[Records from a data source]

○ ○ ○

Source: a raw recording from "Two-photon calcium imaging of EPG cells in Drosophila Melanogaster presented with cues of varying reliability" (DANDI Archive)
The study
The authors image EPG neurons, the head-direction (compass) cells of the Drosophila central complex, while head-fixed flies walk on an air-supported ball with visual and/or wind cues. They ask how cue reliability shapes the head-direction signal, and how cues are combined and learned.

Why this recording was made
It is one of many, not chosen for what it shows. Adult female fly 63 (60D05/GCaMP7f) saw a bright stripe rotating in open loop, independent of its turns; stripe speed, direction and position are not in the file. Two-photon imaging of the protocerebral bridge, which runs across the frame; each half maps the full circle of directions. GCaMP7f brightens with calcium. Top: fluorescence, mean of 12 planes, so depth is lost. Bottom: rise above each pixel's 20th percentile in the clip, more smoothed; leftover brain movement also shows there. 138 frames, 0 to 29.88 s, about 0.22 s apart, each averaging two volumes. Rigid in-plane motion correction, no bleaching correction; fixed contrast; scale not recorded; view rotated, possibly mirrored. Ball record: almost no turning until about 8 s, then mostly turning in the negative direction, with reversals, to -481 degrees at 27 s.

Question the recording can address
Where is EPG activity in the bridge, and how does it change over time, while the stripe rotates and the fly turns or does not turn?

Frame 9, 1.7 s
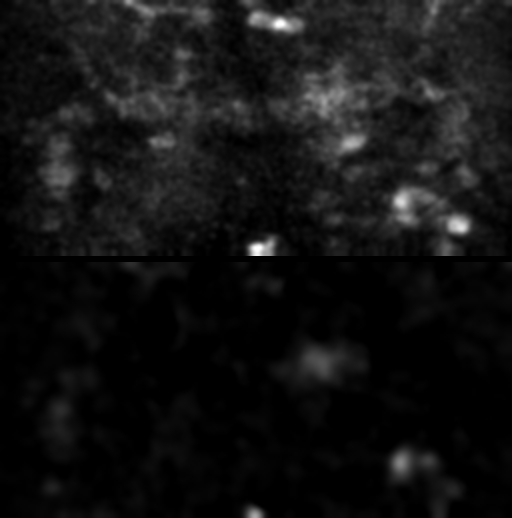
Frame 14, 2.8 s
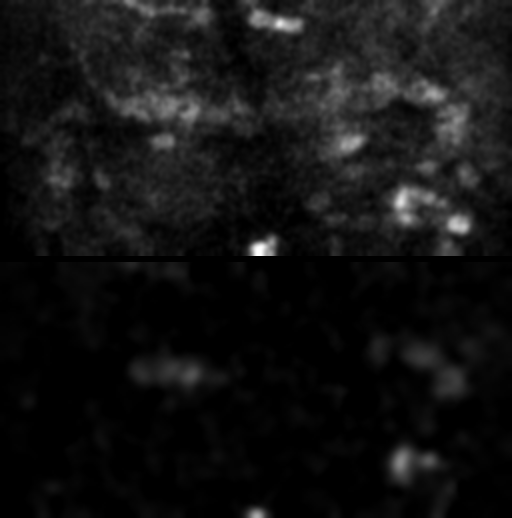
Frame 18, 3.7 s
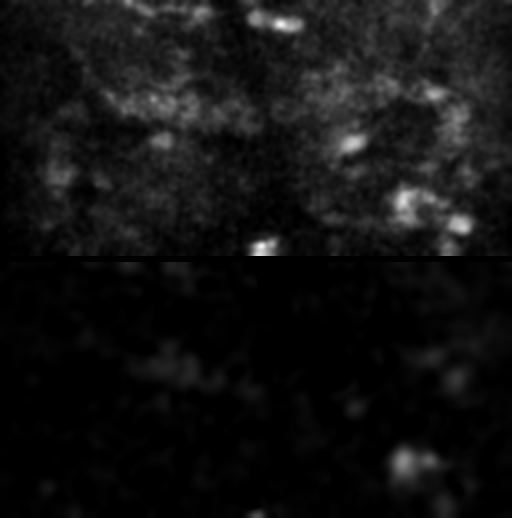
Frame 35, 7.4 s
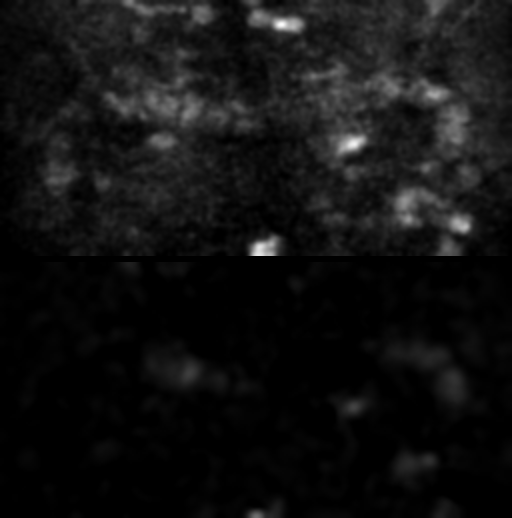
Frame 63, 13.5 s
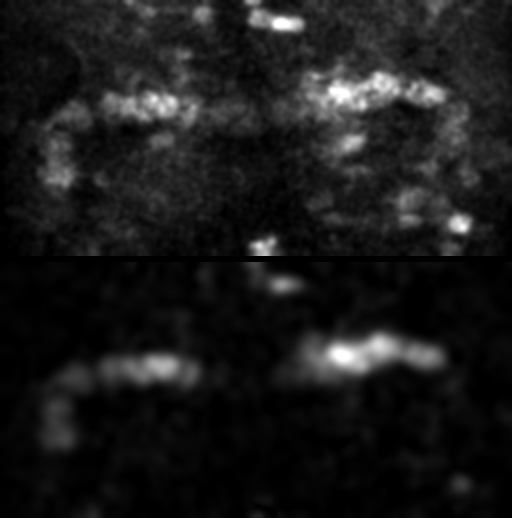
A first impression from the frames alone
EPG bump gain switches up within about one frame without disturbing the lap timing. Seen: at 8.5 s the paired bump is barely visible. By 9.4 s the inner-arm copy is strong, by 10.0 s both copies are near the top of the display, and the signal returns at this level on every later lap. The middle-arm site still switches on at about 5.9, 9.7 and 13.4 s, so the lap stays near 3.8 s. Background: the ball barely turned until about 8 s; the notes give roughly 5 degrees by 9 s and 46 by 10 s. Inference: gain and position look separately controlled. The rise is abrupt, bridge-wide and sustained despite irregular turning, so it looks more like a state switch (walking onset, arousal, attention or modulatory release) than a graded turning signal. The curved structure outside the bridge does not step up with it, which argues against a focus change. Only one such transition occurs in the clip.

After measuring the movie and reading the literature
Fly compass signal brightens as turning begins
While a stripe circled a fly that was hardly turning, its compass signal followed the stripe faintly; within about a second of the fly starting to turn, the signal grew roughly four- to five-fold without losing its place, and it did so again in a second recording of the same fly.

EPG neurons carry the fly's compass as a bump of activity, seen twice in the bridge. Here a stripe circled a fly that for eight seconds hardly turned. What triggers the change below cannot be tested from this file: forward speed, full-rate ball data and the stripe log are missing.

A faint bump was already there. Before 9.2 s it circled every 3.79 s, and its frames matched later laps at the same phase (r = 0.78). So the stripe already set bump position at rest. Then it grew: gain went from 0.19 to 0.50 in one frame (9.38 s) and 0.88 within five, a 3.7- to 5.2-fold change depending on baseline. Lap intervals stayed at 3.71-3.93 s across the step. All five bridge zones brightened as the bump reached them.

Focus change is unlikely but not fully excluded, since 12 planes are averaged. The half-pixel wobble at onset reversed while gain stayed, and three outside structures moved under 5%; but a dark strip and one round body rose about 16%. Averaging two volumes per frame limits timing to 0.22 s. Display scaling cannot make a step that is present in raw units.

Heading moves from -5 to -46 degrees between 9 and 10 s, so the step falls within a second of turning onset. The same fly repeats it at 1.7 s in a second clip (x4.0), excluding a fixed-time cause. Across clips containing a rest, amplitude is higher on leaving it in 4 of 4 (3 flies), but only fly 63 shows the large step. Fly 68 falls partly, to 0.6, and recovers; fly 43 rises in stages. Flies 64 and 65 barely rest and cannot test it.

Against my reading: fly 68 regains full gain with 2 deg/s of turning and fly 43 brightens before it turns, so turning may not be the trigger. Fly 65 starts with low gain while turning. Shifting speed in time matches the speed-gain correlation in 3 of 26 shifts, so it is weak evidence alone.

After the step, gain is unrelated to turning speed (rho 0.03) and stays high in a two-second pause of the second clip. That suits a state, but a speed curve that saturates early would look alike.

The core is known. Fisher and colleagues report EPG amplitude rising with turning speed, largely dependent on ExR2 dopamine neurons; Turner-Evans and colleagues show a modest graded rise in the bridge. The source text I read does not report it; Extended Data Fig. 7 was not available. What remains is the form, in one fly: position cue-locked at rest, amplitude stepping to a plateau near movement onset.

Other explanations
1. Graded turning-speed signal that saturates at low speed. For: published; rho 0.66 over all bins of the main clip (but see shift test). Against: rho 0.03 after the step in the main clip, 0.26 n.s. in the same fly's second clip; no clear drop in its 2 s with no turning (0.98). About 30%; not separable from a state switch here.
2. Arousal or forward walking, before turning. For: flies 68 and 43 rise up to about 1 s before net turning. Against: forward speed missing, alignment unchecked. About 25%; overlaps the favoured reading.
3. Focus or z shift. For: half-raw-pixel wobble at frames 43-44; dark strip and one round body rise about 16%; 12 planes are averaged, so depth cannot be checked. Against: wobble reverses while gain stays; two bodies and the curved structure move under 5%; the pattern keeps travelling; the second clip repeats it. About 4%.
4. Stimulus change at 9 s. For: no stripe log. Against: faint bump already circles at the same period and phase; second clip steps at 1.7 s; protocol gives constant brightness. About 5%.
5. Display or baseline scaling. Cannot make the step, which is in raw top-panel units, but changes its size (3.7x to 5.2x). About 1%.
6. Learning of the stripe. Against: published time scale is minutes; reverses in fly 68. About 3%.

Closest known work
Nearest: PMC9729112 (Fisher 2022, opened). EPG bump amplitude correlates with rotational speed, said to confirm earlier reports; ExR2 dopamine neurons scale with turning and raise amplitude; silencing nearly abolishes the correlation. Same: amplitude rises with movement in 60D05 EPG cells. Differs: a session-wide correlation in the ellipsoid body. Left as new: only the time course of single onsets in the bridge, with position held to a fast open-loop stripe and a plateau afterwards, in one fly.
PMC5440168 (Turner-Evans 2017, opened): EPG transients in the bridge grow modestly with turning speed (about 0.5-0.7e-3 s/deg). Same structure; graded and small, no onset step in the passages seen.
PMC10881393 (opened): excludes standing times; not reported in the passages seen.
PMC12724720 (opened): motor-locked global dopamine in the ring; no such step in the passages seen.
PMC5779612 (abstract only): helicon cells respond to vision and gate locomotion; possible route, untested.

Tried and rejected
Strict one-frame switch: rejected, tau about 0.49 s. Unwrapped linear phase: failed after the step (1.6 deg/s) because the bump dwells and jumps; lap fit, half-rise times and template phase used instead. Curved structure as a perfect control: it drifts from about 300 to 197 units over the first 9 s and is noisy later. Best-phase dip at frame 73 (0.81): template mismatch, since expected-phase gain is 1.01 there. Speed-gain p values taken at face value: rejected after circular shifts. Bodies at top and lower right, which brighten later, were not used as static controls; that they are cell bodies is inferred.

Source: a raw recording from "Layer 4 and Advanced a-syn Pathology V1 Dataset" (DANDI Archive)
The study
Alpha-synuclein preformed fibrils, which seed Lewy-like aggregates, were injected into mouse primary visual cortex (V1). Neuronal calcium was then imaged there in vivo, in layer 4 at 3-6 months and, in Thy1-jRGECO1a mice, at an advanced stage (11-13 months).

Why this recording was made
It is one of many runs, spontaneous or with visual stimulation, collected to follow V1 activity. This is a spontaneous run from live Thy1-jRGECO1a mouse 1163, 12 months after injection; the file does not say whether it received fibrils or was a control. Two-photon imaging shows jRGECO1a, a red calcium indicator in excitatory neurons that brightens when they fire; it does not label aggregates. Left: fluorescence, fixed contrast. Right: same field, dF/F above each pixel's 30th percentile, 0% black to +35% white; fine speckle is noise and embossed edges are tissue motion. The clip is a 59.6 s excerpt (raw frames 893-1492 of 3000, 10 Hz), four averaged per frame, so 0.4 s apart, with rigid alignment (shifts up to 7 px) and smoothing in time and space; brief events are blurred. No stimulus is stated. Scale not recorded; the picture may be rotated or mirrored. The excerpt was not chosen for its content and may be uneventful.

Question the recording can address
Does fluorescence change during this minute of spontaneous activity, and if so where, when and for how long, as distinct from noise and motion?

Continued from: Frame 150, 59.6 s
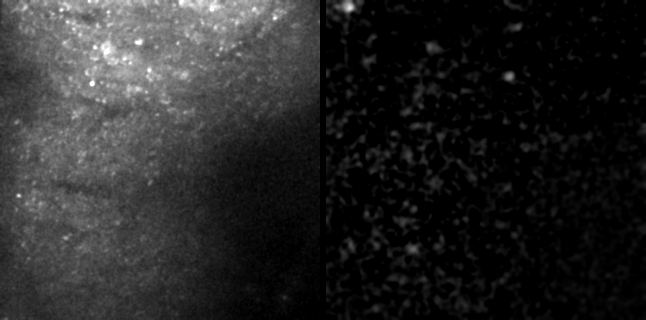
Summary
In this aged visual cortex, excitatory neurons carry jRGECO1a, which brightens as spikes admit calcium and fades as calcium is cleared. With no stated stimulus, ongoing cortical and thalamic input and arousal probably drive the firing. Two patterns alternate. Scattered probable somata burst briefly, several of them more than once at the same place; the strongest lasts from about 7.6 to 8.8 s, overlapped by at least two others. In between, a group rises almost together: an elongated site, a compact site bordering the dim area and a soma at the lower field edge are all raised at about 1.6-4 s, 11.2-12 s, 21.2-22 s, 34.4-37.6 s and 51.2-56 s, and two of them again at 40 s. Most signals fade within a second or two, but some last longer: one site is raised from about 45 to 50 s and the bordering site from 51.2 to 56 s, probably through repeated spiking. The neuropil repeatedly brightens and dims, mostly by a few percent, with rises above 10% at 34.4-34.8 and 51.2 s. After 56.8 s most sites are quiet, and only weak local activity follows.

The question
The movie answers largely yes for local signals. Compact sites scattered across the visible cortex rise for roughly 0.4 to 2 s, occasionally 4 s or more. They keep their places, brighten in the fluorescence view and often outlast the surrounding signal, so they are probably real calcium events. The broad swings divide into two kinds. In most, including the falls at 9.2 and 29.6 s and the onset at 34.4 s, the bright puncta keep their contrast and place, so shared neuropil activity is the better explanation. At 34.8-37.2 s and 51.2-52.0 s the puncta lose up to a third and a quarter of their contrast, so depth shifts are mixed in; smaller softening occurs near 21-22 and 26 s. The dim area gives no usable answer. The effect of fibrils cannot be judged, because treatment is unknown.

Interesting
1. The elongated, bordering and lower-edge sites may belong to a recurring ensemble. They rise together in five episodes, their traces correlate at about 0.7 after the local surround is subtracted, and no time-shifted pairing matches this, even with the two blurred episodes left out. Confidence that they coincide is fairly high; that they share a circuit, rather than one field-wide drive, is a guess. Traces from the full 3000 frames would test this.

2. Only some clustered bursts coincide with depth shifts: those at 34.8-37.2 and 51.2-52.0 s strongly, that at 21.2 s modestly, and those at 1.6, 8.4 and 11.2 s hardly at all. In the 34.4 s case the brightening comes before the blur. The mouse may be moving or aroused, but in other work locomotion raises V1 responses to gratings while its effect on baseline firing is mixed [PMC5883328], and in darkness most excitatory neurons do not respond to it [PMC5030095]. Recording running and pupil size alongside a calcium-insensitive fluorophore would separate these.

3. Many bright puncta stay in place throughout, yet their brightness above the surround changes by only a few percent during most neuropil swings. They may be jRGECO1a in lysosomes, reported in V1 as bright, poorly responsive, LAMP-1-positive puncta [PMC4846379] and also in Thy1-jRGECO1a mice [PMC6181368], or age-related lipofuscin. Confidence that they are largely inactive is moderate; their identity here is a guess. LAMP1 staining, emission spectra and age-matched mice without the indicator would distinguish them.

○ ○ ○

> [WHAT THE EXERCISE ASKS]
After locating the line containing "Frame 14, 2.8 s" in the entries above, return it and every line after it exactly, ending at the line containing "Frame 63, 13.5 s", without pictures.

> [RESULT OF THIS TASK]
Frame 14, 2.8 s
Frame 18, 3.7 s
Frame 35, 7.4 s
Frame 63, 13.5 s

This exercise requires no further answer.